Bad weather is a problem in this holiday business. You feel – or I do anyway – personally responsible – when it rains or is unseasonably cold. Many guests expect perfect, sun-filled days. Some are in lush, green West Wales because their foreign holiday is not feasible or sensible this year. They’ve been locked in for months and their more exotic plans are just not going to happen this summer. And some visitors are here because they know us, have been here before and understand the vagaries of the UK climate.

I am aware of the emotional investment in a short break to the Welsh countryside. I want, in some small way, for a stay on our little farm to replenish these visitors after months of confinement. And I want them to appreciate what an amazing part of the UK we live in… Most do, I think.

Making longterm plans is impossible now. But today we’re making hay, with thunderclaps in the distance and the odd scary shower. This hay will feed our pampered pets for the winter. We have no illusions about being ‘real’ farmers.
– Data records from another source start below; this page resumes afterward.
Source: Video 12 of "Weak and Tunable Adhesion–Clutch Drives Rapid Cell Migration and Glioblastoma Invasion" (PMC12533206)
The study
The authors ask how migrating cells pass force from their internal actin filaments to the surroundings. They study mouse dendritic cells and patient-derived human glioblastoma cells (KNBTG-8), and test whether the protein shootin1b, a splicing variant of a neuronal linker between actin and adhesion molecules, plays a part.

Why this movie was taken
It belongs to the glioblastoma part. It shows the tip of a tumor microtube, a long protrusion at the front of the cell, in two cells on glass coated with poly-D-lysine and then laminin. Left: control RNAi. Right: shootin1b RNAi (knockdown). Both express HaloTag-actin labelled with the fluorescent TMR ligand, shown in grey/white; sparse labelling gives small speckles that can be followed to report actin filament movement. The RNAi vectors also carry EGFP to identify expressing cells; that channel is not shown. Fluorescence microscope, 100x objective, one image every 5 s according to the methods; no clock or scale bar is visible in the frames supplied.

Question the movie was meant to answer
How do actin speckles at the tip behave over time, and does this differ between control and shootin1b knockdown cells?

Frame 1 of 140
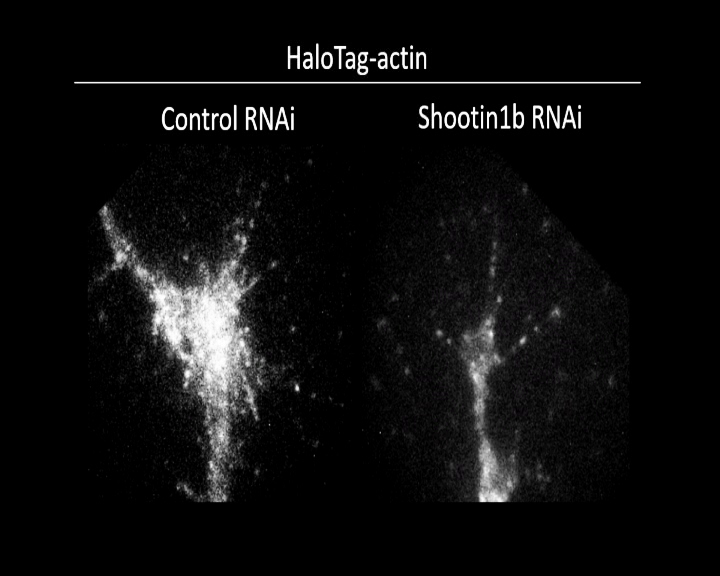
Each glioblastoma cell is probing the laminin with the tip of a tumor microtube, a protrusion that works much like a neuronal growth cone. In such tips, actin filaments generally assemble at the front edge, pushing the membrane forward, while polymerization pressure and myosin II drive the network rearward. Adhesion receptors grip the laminin, and "clutch" proteins couple them to the moving filaments, so that rearward flow becomes traction on the substrate. In neurons, shootin1 does this by linking actin, through cortactin, to the adhesion molecule L1. If shootin1b does the same here, its loss should let filaments slip, and actin speckles should run rearward faster.

At the start, the control microtube widens into a broad, actin-rich tip, with one long branch, several finer filopodium-like processes and short spikes along its flanks. The knockdown cell has a slender shaft ending in a small tip, from which thin processes extend, marked by rows of separate actin puncta. That smaller tip could reflect weaker adhesion, but with one cell per condition it may be ordinary variation, and the dimmer signal may only mean less labelled actin. Dense label in the control's centre merges the speckles, so flow should be easiest to read at its margins. One frame cannot yet show flow.

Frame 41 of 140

It was stickiness in the extreme earlier. Even Miss Baxter looked worn out, overwhelmed by the heat, albeit in a languid feline kind of way. Two buzzards and a red kite circled above the farmyard this afternoon. The newly turned grass was obviously the draw, but, to us, it seemed as if they were waiting for one of us to drop.

Hay is being baled, despite late afternoon thunderclaps and fat globules of rain. The husband rang down earlier. ‘Get help,’ he said. ‘There’s more than we thought.’
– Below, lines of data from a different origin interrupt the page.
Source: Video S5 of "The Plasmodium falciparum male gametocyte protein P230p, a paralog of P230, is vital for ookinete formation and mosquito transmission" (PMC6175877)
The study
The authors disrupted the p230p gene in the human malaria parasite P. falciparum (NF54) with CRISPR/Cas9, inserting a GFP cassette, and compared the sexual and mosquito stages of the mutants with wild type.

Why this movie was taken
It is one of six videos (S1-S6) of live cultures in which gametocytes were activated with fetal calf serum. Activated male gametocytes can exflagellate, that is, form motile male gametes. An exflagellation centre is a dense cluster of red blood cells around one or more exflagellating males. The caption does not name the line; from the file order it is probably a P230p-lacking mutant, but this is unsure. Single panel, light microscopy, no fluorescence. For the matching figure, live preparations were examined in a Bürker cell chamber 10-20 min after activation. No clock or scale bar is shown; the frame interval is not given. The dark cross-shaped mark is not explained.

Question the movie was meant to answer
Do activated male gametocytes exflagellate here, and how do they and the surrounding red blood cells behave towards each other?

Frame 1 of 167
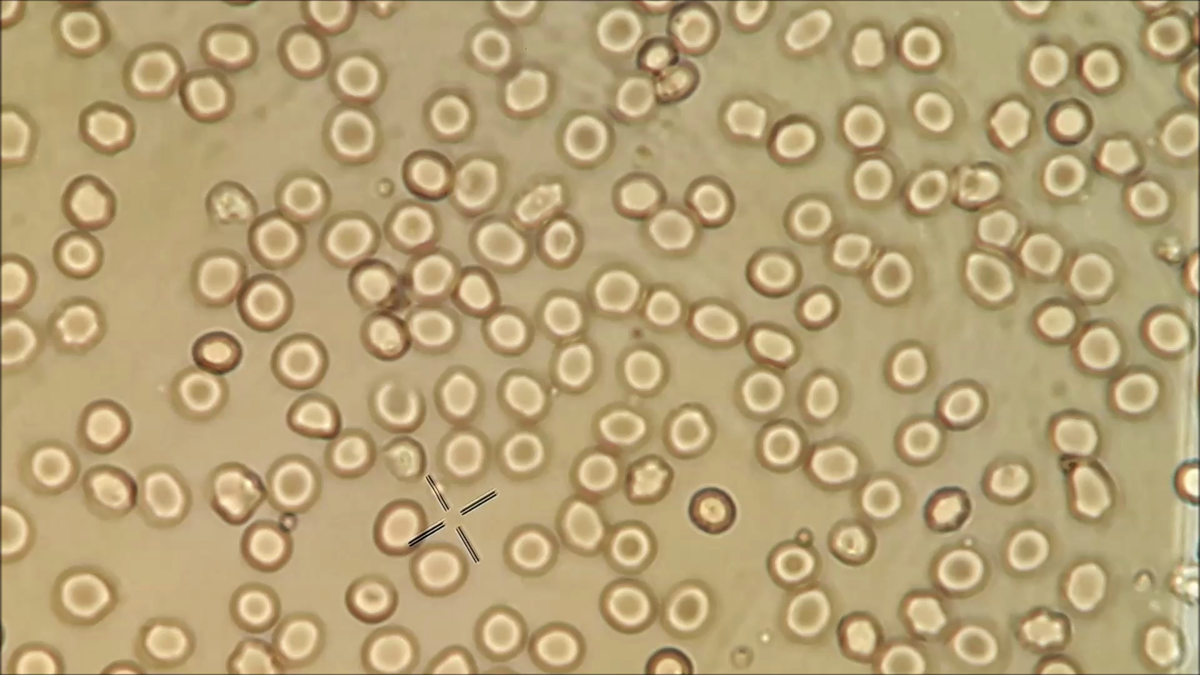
Most of the cells here are human red blood cells, host to *P. falciparum*; among them should be mature sexual-stage parasites, the gametocytes. From other work, a temperature drop and mosquito xanthurenic acid, or serum in culture, trigger gametocytes to round up and leave their host cell. Within about 10-20 minutes the male replicates its DNA three times, assembles axonemes in its cytoplasm and releases up to eight flagellated gametes. In wild-type cultures the exflagellating male usually also binds surrounding red cells, gathering them into a dense exflagellation centre. P230p is a 6-cysteine protein expressed in male gametocytes, so the movie can separate two abilities: making beating gametes and holding red cells. If this is the mutant line, which is unsure, it tests whether binding needs P230p.

At this moment the red cells are mostly dispersed, many still pale-centred discs and some angular or crenated, with no dense rosette. Neighbours touch in pairs and short chains, which crowding alone could explain. One loose group left of centre encloses dark material, possibly parasite pigment (haemozoin) and thus a candidate male; a few pale, granular round bodies could be emerged parasites or lysed cells. A still frame cannot show flagellar beating, so exflagellation remains undetermined.

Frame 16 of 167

It’ll be a late supper tonight.

A dragonfly

All four smalls were here yesterday morning; the mother of two of them was doing university work, but the parents of the other two had gone to see a funeral cortege and to watch the funeral remotely through zoom. Deaths are still occurring for other non C-19 reasons. This was a tragic road accident which has left children fatherless. Technology broke down nine minutes into the service.

It felt more like a blustery March day than late June. We all went for a walk before the weather broke – grey clouds were looming. First stop – the horses, who are currently number one attraction for the children. Despite their size, they are much less skittish and unpredictable than the donkeys. And then we walked the fields – a route not taken in nearly two weeks, as the recently deceased spaniel was too frail to walk it in his last few days.

In that fortnight we’ve had ideal growing conditions for brambles. The only way to get through in places was bearing sticks. The smalls enjoyed this. Creatures abounded – birds, butterflies, ladybirds (that eternally entertaining spot-counting exercise), assorted little bugs and beetles and the most extraordinarily-sized dragonfly, which kept us company for a while. When we googled later, it looked like we’d seen a golden-ringed dragonfly.

Technology here is finally improving after almost a week of at first patchy and then no mobile coverage. Fortunately, we have an office landline and a second internet connection through a different provider, so we weren’t totally cut off. But it was extremely frustrating while it lasted. My work computer has yet to be moved back to the farm office from the kitchen table.

There are other concerns, irritations and difficulties right now – a lot to do with communications from government. Announcing changes without having thought through the detail. Basic stuff really. Why should this surprise me?

As often happens, I found myself delving further into dragonfly territory. I started with Tennyson’s little poem, (barely clocked before), and then moved on to dragonfly eating habits. A dragonfly has a prodigious appetite, consuming its own weight in insects in 30 minutes. It’s carnivorous, and sometimes cannibalistic. Its wings typically beat 30 times per second, compared to an average bee speed of 300 beats per second. Despite lack of speed, the dragonfly is the strongest flyer in the insect world – its strength enabling it to hover even in strong headwinds. A thought to hold onto for a moment.